When Armen graduated, he took his biochemistry degree and got an unrelated job at the US Geological Survey in Menlo Park. Soon after he started there, he discovered tha the water there was pure mountain water from the Sierra. Just then he realized that the water he was drinking was from O’Shaugnessy Dam, that project conceived in the wake of the Great San Francisco Fire of 1906 and infamous for having broken the heart of John Muir. He began drinking coke and bottled water. Coworkers would sometimes ask, “why do you drink bottled water when you can drink mountain water from the tap?” Armen didn’t care to sound righteous about it, so he’d say “because I know people who crap in Hetch Hetchy for that very reason,” which was not actually a fact so far as he knew, but he also figured he couldn’t have been the only one to think of such a monkey-wrench prank.
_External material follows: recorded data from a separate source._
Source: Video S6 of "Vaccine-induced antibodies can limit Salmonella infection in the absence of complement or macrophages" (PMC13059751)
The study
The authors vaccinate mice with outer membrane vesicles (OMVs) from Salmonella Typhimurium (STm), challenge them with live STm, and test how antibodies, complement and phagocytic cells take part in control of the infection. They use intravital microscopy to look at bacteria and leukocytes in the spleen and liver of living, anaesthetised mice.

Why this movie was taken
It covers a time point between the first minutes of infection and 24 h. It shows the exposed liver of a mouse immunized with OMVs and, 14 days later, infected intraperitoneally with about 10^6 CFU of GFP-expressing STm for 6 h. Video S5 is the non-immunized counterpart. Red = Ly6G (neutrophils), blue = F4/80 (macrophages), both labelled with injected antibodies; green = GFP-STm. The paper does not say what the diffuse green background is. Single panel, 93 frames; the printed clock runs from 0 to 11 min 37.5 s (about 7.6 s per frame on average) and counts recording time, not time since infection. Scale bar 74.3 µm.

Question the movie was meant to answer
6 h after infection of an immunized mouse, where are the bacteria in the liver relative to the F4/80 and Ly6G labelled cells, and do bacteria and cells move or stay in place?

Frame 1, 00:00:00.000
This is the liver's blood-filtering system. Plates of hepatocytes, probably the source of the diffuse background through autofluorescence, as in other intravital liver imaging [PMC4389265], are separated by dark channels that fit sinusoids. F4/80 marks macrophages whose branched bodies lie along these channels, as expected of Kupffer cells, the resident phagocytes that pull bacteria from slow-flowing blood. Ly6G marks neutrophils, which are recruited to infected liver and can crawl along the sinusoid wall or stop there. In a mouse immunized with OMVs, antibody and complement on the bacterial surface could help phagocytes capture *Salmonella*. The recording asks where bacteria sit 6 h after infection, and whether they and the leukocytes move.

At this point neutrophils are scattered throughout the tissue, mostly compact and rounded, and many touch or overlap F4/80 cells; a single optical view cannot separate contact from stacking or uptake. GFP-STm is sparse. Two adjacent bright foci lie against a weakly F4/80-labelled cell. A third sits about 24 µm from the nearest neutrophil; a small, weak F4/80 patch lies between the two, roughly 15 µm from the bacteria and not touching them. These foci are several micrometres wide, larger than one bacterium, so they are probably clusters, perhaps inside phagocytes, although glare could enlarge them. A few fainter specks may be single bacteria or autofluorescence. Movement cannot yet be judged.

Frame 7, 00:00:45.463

Armen had seen the great pipes of the Hetch Hetchy Aqueduct many times. He sometimes made a point of visiting them, if only to stand there watching them, as if they might speak.
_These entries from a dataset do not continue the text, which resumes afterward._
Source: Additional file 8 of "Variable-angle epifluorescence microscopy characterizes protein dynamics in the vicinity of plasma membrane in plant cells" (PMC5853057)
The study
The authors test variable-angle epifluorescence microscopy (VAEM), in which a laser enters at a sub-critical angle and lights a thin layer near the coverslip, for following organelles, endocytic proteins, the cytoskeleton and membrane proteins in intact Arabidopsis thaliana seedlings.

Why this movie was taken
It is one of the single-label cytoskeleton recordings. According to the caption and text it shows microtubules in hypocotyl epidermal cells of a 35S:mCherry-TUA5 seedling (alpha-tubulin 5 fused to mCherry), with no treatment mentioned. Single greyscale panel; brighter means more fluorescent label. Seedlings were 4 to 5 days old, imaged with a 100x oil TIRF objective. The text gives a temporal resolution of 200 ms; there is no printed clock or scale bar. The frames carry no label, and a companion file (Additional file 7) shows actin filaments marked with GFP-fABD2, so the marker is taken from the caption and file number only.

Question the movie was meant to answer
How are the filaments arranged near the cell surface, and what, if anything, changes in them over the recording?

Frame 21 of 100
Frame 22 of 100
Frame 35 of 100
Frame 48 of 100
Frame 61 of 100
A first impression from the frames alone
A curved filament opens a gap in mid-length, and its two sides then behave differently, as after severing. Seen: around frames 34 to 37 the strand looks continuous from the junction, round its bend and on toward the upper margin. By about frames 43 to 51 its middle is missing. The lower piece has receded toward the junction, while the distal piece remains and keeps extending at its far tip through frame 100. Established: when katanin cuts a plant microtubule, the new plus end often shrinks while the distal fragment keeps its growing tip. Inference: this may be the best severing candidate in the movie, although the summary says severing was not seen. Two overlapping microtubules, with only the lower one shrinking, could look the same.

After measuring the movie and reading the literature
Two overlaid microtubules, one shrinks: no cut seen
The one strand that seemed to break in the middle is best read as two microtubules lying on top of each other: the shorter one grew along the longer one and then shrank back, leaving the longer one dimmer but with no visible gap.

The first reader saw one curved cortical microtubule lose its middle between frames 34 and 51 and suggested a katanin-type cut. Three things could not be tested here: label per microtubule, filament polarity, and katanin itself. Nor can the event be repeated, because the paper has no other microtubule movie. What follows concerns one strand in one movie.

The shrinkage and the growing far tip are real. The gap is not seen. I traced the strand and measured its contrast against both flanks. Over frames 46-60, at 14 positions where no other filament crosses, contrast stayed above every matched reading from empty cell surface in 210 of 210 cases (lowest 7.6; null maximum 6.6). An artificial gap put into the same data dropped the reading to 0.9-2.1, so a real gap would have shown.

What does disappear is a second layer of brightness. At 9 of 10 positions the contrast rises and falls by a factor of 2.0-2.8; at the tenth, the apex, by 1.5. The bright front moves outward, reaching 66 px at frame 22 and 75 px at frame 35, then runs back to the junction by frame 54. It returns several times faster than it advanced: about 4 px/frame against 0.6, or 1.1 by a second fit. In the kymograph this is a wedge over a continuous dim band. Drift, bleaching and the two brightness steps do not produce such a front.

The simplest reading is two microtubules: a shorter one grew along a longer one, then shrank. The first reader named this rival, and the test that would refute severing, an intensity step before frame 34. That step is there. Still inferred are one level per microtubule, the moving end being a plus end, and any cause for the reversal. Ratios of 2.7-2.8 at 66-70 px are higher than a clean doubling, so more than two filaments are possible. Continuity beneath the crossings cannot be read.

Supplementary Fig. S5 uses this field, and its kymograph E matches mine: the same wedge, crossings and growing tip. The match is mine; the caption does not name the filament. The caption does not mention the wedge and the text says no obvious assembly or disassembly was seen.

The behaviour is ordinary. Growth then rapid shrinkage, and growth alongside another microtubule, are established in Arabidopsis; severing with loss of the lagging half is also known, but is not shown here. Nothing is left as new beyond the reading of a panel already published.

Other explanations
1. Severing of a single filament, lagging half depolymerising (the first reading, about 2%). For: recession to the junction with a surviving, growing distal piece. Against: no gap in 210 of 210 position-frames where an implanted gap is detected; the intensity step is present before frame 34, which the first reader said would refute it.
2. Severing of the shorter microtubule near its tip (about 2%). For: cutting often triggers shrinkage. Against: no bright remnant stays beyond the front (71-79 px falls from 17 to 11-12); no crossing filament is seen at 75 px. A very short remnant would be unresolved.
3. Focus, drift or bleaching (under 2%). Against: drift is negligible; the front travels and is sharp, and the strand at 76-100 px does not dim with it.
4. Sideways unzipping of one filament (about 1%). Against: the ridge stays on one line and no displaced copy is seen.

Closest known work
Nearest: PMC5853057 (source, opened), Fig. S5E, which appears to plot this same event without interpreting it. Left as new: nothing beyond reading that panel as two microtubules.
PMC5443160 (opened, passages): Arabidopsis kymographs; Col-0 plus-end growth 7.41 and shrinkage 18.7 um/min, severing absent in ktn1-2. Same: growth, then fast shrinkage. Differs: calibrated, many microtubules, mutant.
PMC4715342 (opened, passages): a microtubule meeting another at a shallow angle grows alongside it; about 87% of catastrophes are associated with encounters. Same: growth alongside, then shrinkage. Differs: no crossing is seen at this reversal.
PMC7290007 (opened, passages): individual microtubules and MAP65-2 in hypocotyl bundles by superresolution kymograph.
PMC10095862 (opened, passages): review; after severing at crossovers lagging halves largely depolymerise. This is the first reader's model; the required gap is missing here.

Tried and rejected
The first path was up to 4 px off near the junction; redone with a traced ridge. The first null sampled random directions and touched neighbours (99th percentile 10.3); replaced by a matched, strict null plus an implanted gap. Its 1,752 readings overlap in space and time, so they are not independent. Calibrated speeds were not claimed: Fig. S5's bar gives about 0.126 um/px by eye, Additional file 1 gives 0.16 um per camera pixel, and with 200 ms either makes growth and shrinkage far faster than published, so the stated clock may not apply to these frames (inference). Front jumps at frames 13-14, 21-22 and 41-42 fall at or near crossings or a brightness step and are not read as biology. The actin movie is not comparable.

Armen grew restless, living among the sophisticated astroturf liberals of the West Bay. He began to have nightmares about living with vampires. He could have rented a place in Palo Alto to avoid Hetch Hetchy water, but that was all that was different about Palo Alto. He could hardly hide from the vampires there, so he began to look for work elsewhere, and “elsewhere,” in Armen’s heart, would have to be closer to the Range.